Sonntag, 18. März 2012

Sie wollen uns doch nur helfen

„Zum gegenwärtigen Zeitpunkt der Weltgeschichte muss fast jede Nation zwischen alternativen Lebensformen wählen. Nur zu oft ist diese Wahl nicht frei. Die eine Lebensform gründet sich auf den Willen der Mehrheit und ist gekennzeichnet durch freie Institutionen, repräsentative Regierungsform, freie Wahlen, Garantien für die persönliche Freiheit von politischer Unterdrückung.
Die andere Lebensform gründet sich auf den Willen einer Minderheit, den diese der Mehrheit gewaltsam aufzwingt. Sie stützt sich auf Terror und Unterdrückung, auf die Zensur von Presse und Rundfunk, auf manipulierte Wahlen und auf den Entzug der persönlichen Freiheiten.

Kommt uns das bekannt vor? Ist das nicht die Realität?

Es ist der Anfang der sog. „Truman-Doktrin“ und die stammt aus der Rede von US-Präsident Harry S. Truman am 12. März 1947 vor beiden Häusern des Kongresses. Nachlesen kann man das bei Wikipedia. Konnte Truman Hellsehen oder haben sich die Verantwortlichen strikt an seine Doktrin gehalten und alles dafür getan, dass der Mann recht behielt?

…und so geht es weiter:
Ich glaube, es muss die Politik der Vereinigten Staaten sein, freien Völkern beizustehen, die sich der angestrebten Unterwerfung durch bewaffnete Minderheiten oder durch äußeren Druck widersetzen. Ich glaube, wir müssen allen freien Völkern helfen, damit sie die Geschichte auf ihre Weise selbst bestimmen können. Unter einem solchen Beistand verstehe ich vor allem wirtschaftliche und finanzielle Hilfe, die Grundlage für wirtschaftliche Stabilität und geordnete politische Verhältnisse bildet. Die Welt ist nicht statisch und der status quo ist nicht heilig. Aber wir können keine Veränderungen des status quo erlauben, die durch Zwangsmethoden oder Tricks wie der politischen Infiltration unter Verletzung der Charta der Vereinten Nationen erfolgen. Wenn sie freien und unabhängigen Nationen helfen, ihre Freiheit zu bewahren, verwirklichen die Vereinigten Staaten die Prinzipien der Vereinten Nationen.“

Da haben wir es, Amerika will der ganzen Welt helfen. Ein Land, das genauso oder sogar noch mehr pleite ist wie Griechenland, opfert sich für die ganze Welt.

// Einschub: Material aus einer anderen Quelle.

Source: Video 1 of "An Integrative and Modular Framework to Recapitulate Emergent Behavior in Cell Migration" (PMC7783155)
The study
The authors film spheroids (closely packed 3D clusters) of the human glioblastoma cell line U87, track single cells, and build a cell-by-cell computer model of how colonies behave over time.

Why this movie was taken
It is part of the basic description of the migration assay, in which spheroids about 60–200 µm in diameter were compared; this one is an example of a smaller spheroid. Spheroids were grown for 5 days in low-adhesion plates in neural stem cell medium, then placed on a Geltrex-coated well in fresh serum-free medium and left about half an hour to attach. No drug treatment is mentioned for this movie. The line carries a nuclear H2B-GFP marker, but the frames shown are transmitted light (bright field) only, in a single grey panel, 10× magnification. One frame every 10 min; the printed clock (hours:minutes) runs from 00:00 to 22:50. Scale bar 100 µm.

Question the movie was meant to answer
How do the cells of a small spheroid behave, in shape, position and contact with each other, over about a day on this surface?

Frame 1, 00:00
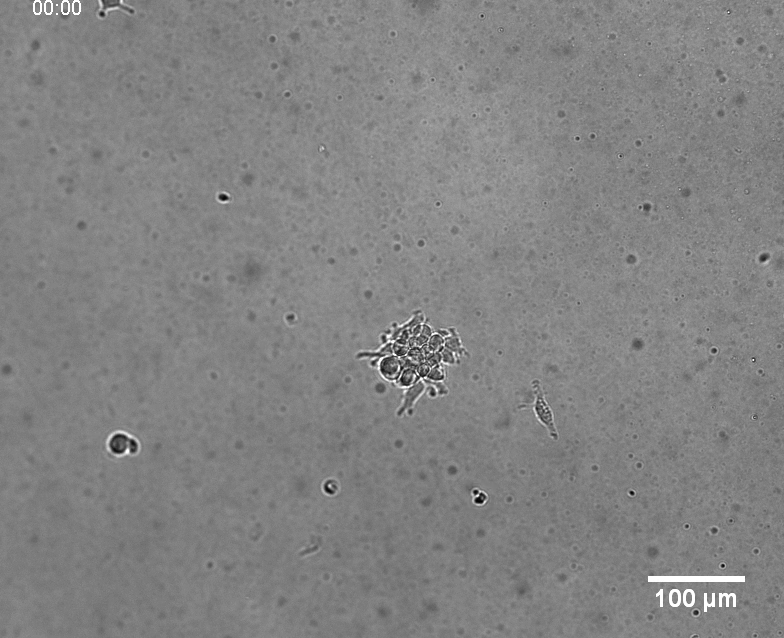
This small spheroid of U87 glioblastoma cells is changing from a cluster held together by cell–cell contacts into one whose outer cells grip a matrix. In the low-adhesion wells, the cells had little to hold but each other. Geltrex is a basement-membrane extract rich in laminin and collagen IV, which cells generally bind through integrins. In migrating cells, actin polymerisation pushes protrusions forward, new adhesions anchor them, and myosin contraction pulls the body along. Whether a cell leaves depends on the balance between this traction and its hold on neighbours, and the movie will follow that balance for about a day in serum-free medium without a reported drug.

Attachment has already begun. The core, roughly 65–70 µm across, still holds rounded, tightly packed cells, while cells at the rim extend flattened processes outward on several sides, so the first polarity is roughly radial. Probably only cells touching the matrix can spread yet, with those above or inside still waiting. A lone spindle-shaped cell nearby, with two tapered ends and a thin side branch, shows that a single cell can spread here without neighbours; its origin is unknown. The isolated round bodies may be unattached or dying cells; bright field alone cannot tell.

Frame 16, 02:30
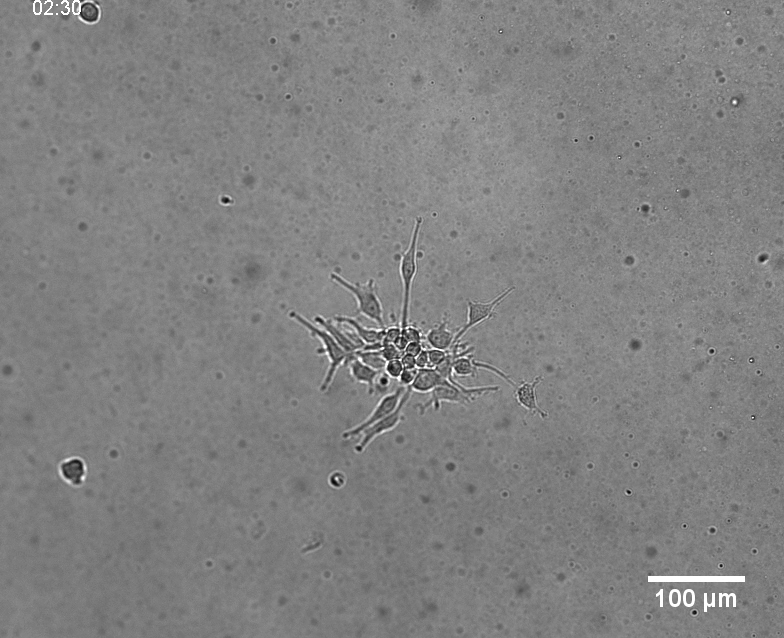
The spheroid is shifting from attachment to outward migration, with traction on the matrix now carrying whole cell bodies away from the core. The longest leader pushed its tip out about 65 µm in the first 80 minutes and roughly 30 µm in the next 70. Its body followed, leaving a thin tail that still reaches the core. Adhesion at the front probably holds while rear contacts release slowly, whether to neighbours or matrix. Most leaders point radially, likely because crowding leaves free matrix only on the outer side, though a gradient could do the same. On one flank, cells already splay sideways.

The rounded core has shrunk as the large round cell at its edge disappeared from view and more flattened cells surround it, consistent with inner or upper cells spreading once they reach matrix.

The lone cell met a long process from the spheroid at about 01:40, was round at that moment, then re-spread while apparently still touching it. It had also shortened at 00:20 without contact, so contact need not have caused the rounding.

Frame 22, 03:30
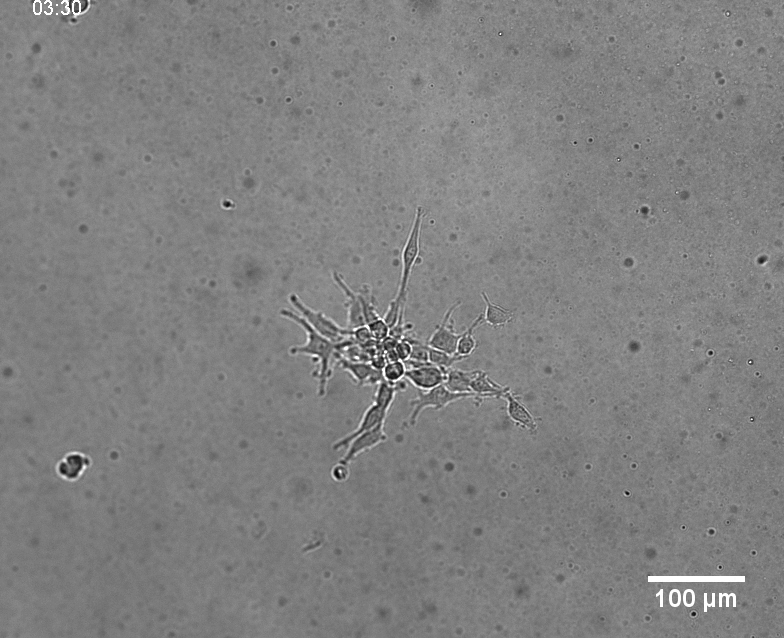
The spheroid is beginning to spread as short files of touching cells, with the second row now moving while some leaders slow. The longest leader advanced its tip only about 10 µm this hour, yet a cell stretches along the base of its tail. On the opposite flank, a neighbour of an established leader pushed its tip out about 35 µm and nearly drew level. Below the core, two side-by-side cells became staggered, with another body linking them to it. Followers may be using neighbours' tails as guides, or simply entering the space left behind.

The formerly lone cell has become elongated at the end of a chain leading from the core, so contact has persisted without visible repulsion. Another leader moved its body outward about 15 µm but lost its long front process, suggesting it is re-choosing direction.

Fewer rounded cells remain in the core, supporting continued recruitment onto the matrix. The distant isolated body changed lobes repeatedly without spreading; blebbing or a loosely attached cell pair could explain this.

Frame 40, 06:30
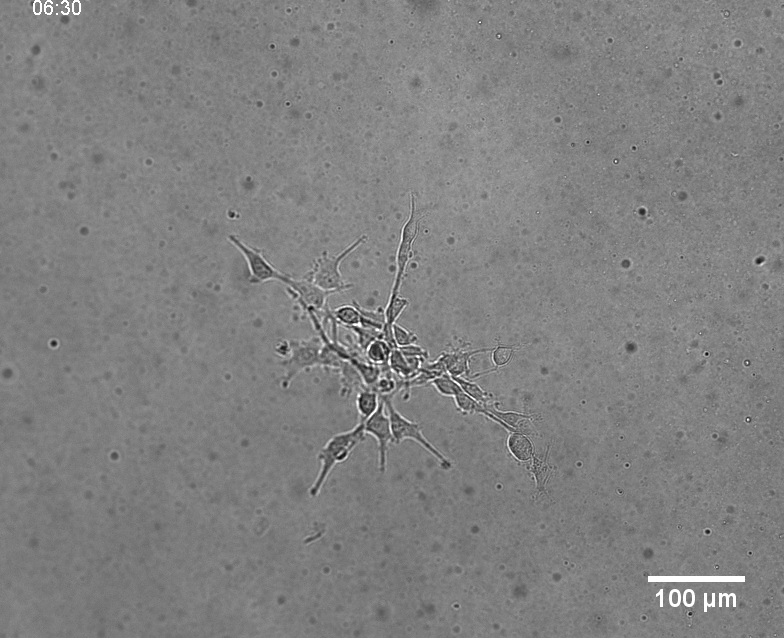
The spheroid is turning from a core with outgrowths into an open, branched network: bare matrix shows between files, and few rounded cells remain in the middle. Cells keep long contacts as they disperse, so traction is probably stretching neighbour attachments faster than it breaks them.

One leader advanced its tip about 90 µm in three hours, with others strung along its tail. The original longest leader gained only about 20 µm, and a follower climbed its tail until their bodies could no longer be separated. Along another chain, a dark rounded cell travelled roughly 80 µm outward over its spread neighbours by 05:50, which fits neighbours serving as tracks. It lay beside a smaller round cell until 06:00; by 06:20 neither could be told apart from fan-shaped cells there, while a larger, paler oval cell had rounded just ahead. So the large round cell now at the chain's end may be a different cell; rounding before division is possible but unproven.

Directions are also renegotiated: a flank cell bridged sideways to the lower chain, then sent a long process outward. A small round body ahead of that chain moved onto its leader and stayed with it, perhaps bound or engulfed. The distant lobed body drifted out of the field by 05:30, so it was probably unattached.

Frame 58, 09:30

Wenn das mal nicht lobenswert ist! Achse des Bösen, Kriege für Öl, Besetzung ganzer Länder wegen Rohstoffen, alles nur Ablenkung. Sie wollen uns und der ganzen Welt helfen!

weiter bei Wikipedia:
„Auch das US-amerikanische Engagement im Koreakrieg und der Marshallplan wurden mit den Argumenten der Truman-Doktrin begründet. Durch die Truman-Doktrin wurde der außenpolitische Aspekt der Monroe-Doktrin endgültig abgelöst. Sie bildet auch die Rechtfertigung für die Intervention der USA in innere Konflikte anderer Nationen, etwa im Griechischen Bürgerkrieg, Koreakrieg oder in Vietnam. Die „Eindämmung“ des kommunistischen Machtbereichs zugunsten der „Freien Welt“ seitens der USA billigt diesen faktisch die Rolle einer globalen Ordnungsmacht zu - im Gegensatz zur in der Zwischenkriegszeit herrschenden Politik des Isolationismus.
Dieser Anspruch der USA als globale Ordnungsmacht spielt auch nach dem Ende des Kalten Krieges im „Krieg gegen den Terror“ noch eine große Rolle.“

Leider ist es so, dass Helfer und Geholfene eine sehr unterschiedliche Ansicht von Hilfeleistung haben.
Der größte Teil der Welt benötigt zwar Hilfe in Form von Lebensmitteln und sauberem Trinkwasser, die USA gewähren das bei totaler Unterwerfung und Ausbeutung, verstehen darunter ihre Art von Demokratie.
Sie tun und reden so als wollen sie uns helfen, machen sich die Erde dabei aber Untertan und suchen nur ihren eigenen Vorteil ohne Rücksicht auf uns.
Was sie Globalisierung nennen ist in Wirklichkeit die Ausbeutung Vieler zum Nutzen Weniger.
Es ist eine Umverteilung von Macht und Geld von unten nach ganz oben mit Unterstützung der "sebsternannten Elite", die sich zwar dazuzählen aber niemals dazugehören werden.